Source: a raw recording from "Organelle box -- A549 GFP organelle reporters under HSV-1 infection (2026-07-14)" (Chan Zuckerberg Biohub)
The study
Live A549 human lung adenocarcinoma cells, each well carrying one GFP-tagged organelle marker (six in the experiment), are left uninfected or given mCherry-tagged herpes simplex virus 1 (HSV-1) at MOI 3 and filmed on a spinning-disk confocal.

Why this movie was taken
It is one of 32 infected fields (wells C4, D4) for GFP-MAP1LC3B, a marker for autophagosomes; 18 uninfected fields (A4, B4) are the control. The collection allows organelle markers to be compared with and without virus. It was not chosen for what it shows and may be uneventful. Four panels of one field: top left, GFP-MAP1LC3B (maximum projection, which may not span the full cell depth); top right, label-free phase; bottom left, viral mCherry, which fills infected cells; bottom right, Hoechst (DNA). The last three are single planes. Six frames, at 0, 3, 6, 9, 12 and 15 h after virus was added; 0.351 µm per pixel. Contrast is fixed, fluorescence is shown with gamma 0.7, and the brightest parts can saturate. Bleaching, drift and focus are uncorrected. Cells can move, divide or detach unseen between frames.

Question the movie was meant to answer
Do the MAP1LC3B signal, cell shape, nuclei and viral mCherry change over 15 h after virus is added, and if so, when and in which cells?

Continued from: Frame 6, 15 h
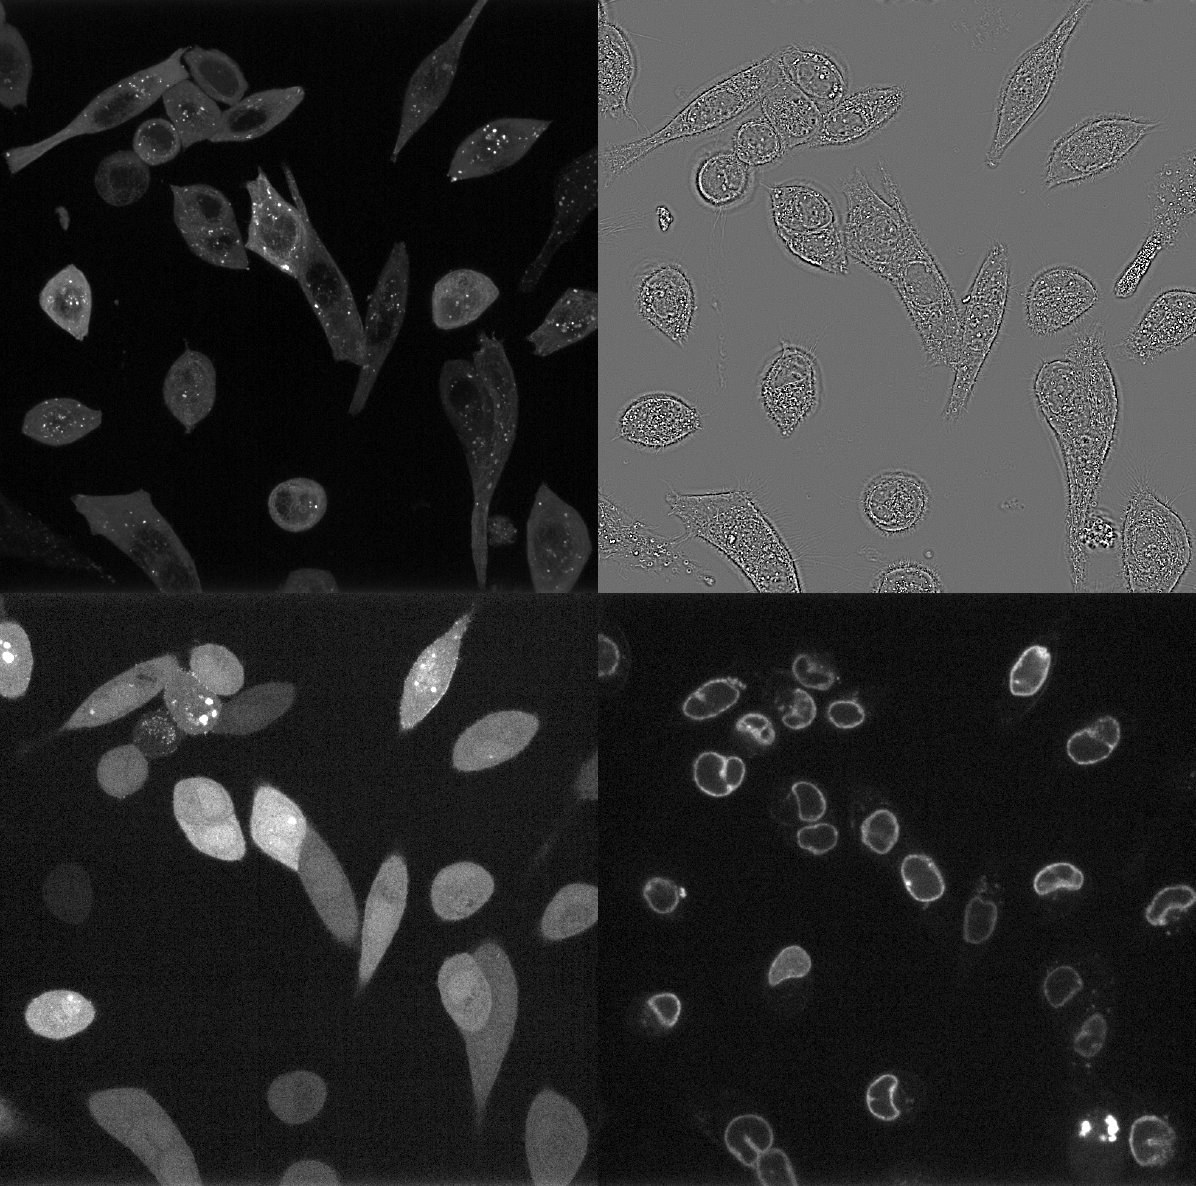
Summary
LC3B is lipidated onto autophagosomes, whereas HSV-1 takes over the nucleus to express and copy its genome. At 0 h the A549 cells were spread, with uneven LC3B puncta and no viral mCherry. By 3 h many had contracted and one looked apoptotic, while mCherry was just detectable in about four cells. Viral expression reached about fifteen cells by 6 h, about twenty by 9 h and nearly all by 12 h. The first expressing spindle already had rimmed DNA at 3 h. By 9 h many nuclei had changed from textured chromatin to a thin rim, some with septa, around Hoechst-poor spaces, probably viral replication compartments; by 15 h some of these spaces looked larger and simpler. Cell cover fell from 51% of the field to 28% at 6 h and stayed low, although several cells partly re-extended by 12 h despite expressing virus. LC3B puncta rose in some cells and fell in others. One oval left of centre kept even chromatin and no mCherry at 15 h, though it contracted and its nucleus became indented.

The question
Mostly. Viral expression is answered clearly: onset is staggered from 3 h, widespread by 6–9 h and nearly complete by 12 h; such spread in onset is known for HSV-1 [PMC5671993]. Nuclear change is also clear, first seen at 3 h, present in several cells at 6 h and strong at 9–15 h; three uninfected fields kept filled nuclei. It mostly accompanied mCherry, though one cell was rimmed before mCherry was detectable. Shape changed by 3 h, often before detectable mCherry. Two other infected fields also contracted, while the three uninfected fields went on spreading, to 78–93% cover by 15 h. Contraction therefore goes with virus exposure, although a component of the inoculum cannot be excluded. LC3B changed in individual cells without a consistent link to mCherry. Overall, three infected fields had about 11–17 puncta per nucleus at 9–12 h, against 6–9 in the uninfected fields, which suggests a modest excess. Cell thickness and crowding differ between them, few wells were compared and flux was not measured, so neither more autophagy nor slower clearance is shown.

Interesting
1. Reporter level and nuclear remodelling are separable. The lower round cell had septate chromatin at 9 h and stayed relatively dim through 15 h, while the left cell with dense LC3B clusters had a rimmed nucleus at 9 h, before any detectable mCherry, and stayed barely positive. Weak late expression or genome-to-genome variation could explain this. Moderate confidence, because single planes affect brightness. Test by staining ICP8 and measuring viral DNA per cell.

2. Bright mCherry bodies appeared by 6 h in the upper-right spindle and by 9 h in the upper-left edge cell and upper cluster cell, and were larger or more numerous by 15 h. They lie inside the Hoechst rim in single planes, so a nuclear site is likely. They could be assembly sites or protein aggregates. Their presence is fairly certain; their identity is not. Test with z-stacks, capsid staining and correlative electron microscopy.

3. Contraction and viral expression are separable. The oval without mCherry shrank to about half its starting area while its chromatin stayed even, and some infected cells, such as the apposed pair and their bright neighbour, became angular again by 12 h. Incoming virus or released factors might contract cells without reporter expression, and some adhesion survives expression. Confident about the shapes, unsure of the cause. Test with mock and UV-inactivated virus, filmed every few minutes with a focal-adhesion marker.
○ ○ ○ ○ ○
- **REQUIRED WORK**:
Select and copy every line from the records that includes the word "movie".

- **RESULT BELOW**:
Why this movie was taken
Question the movie was meant to answer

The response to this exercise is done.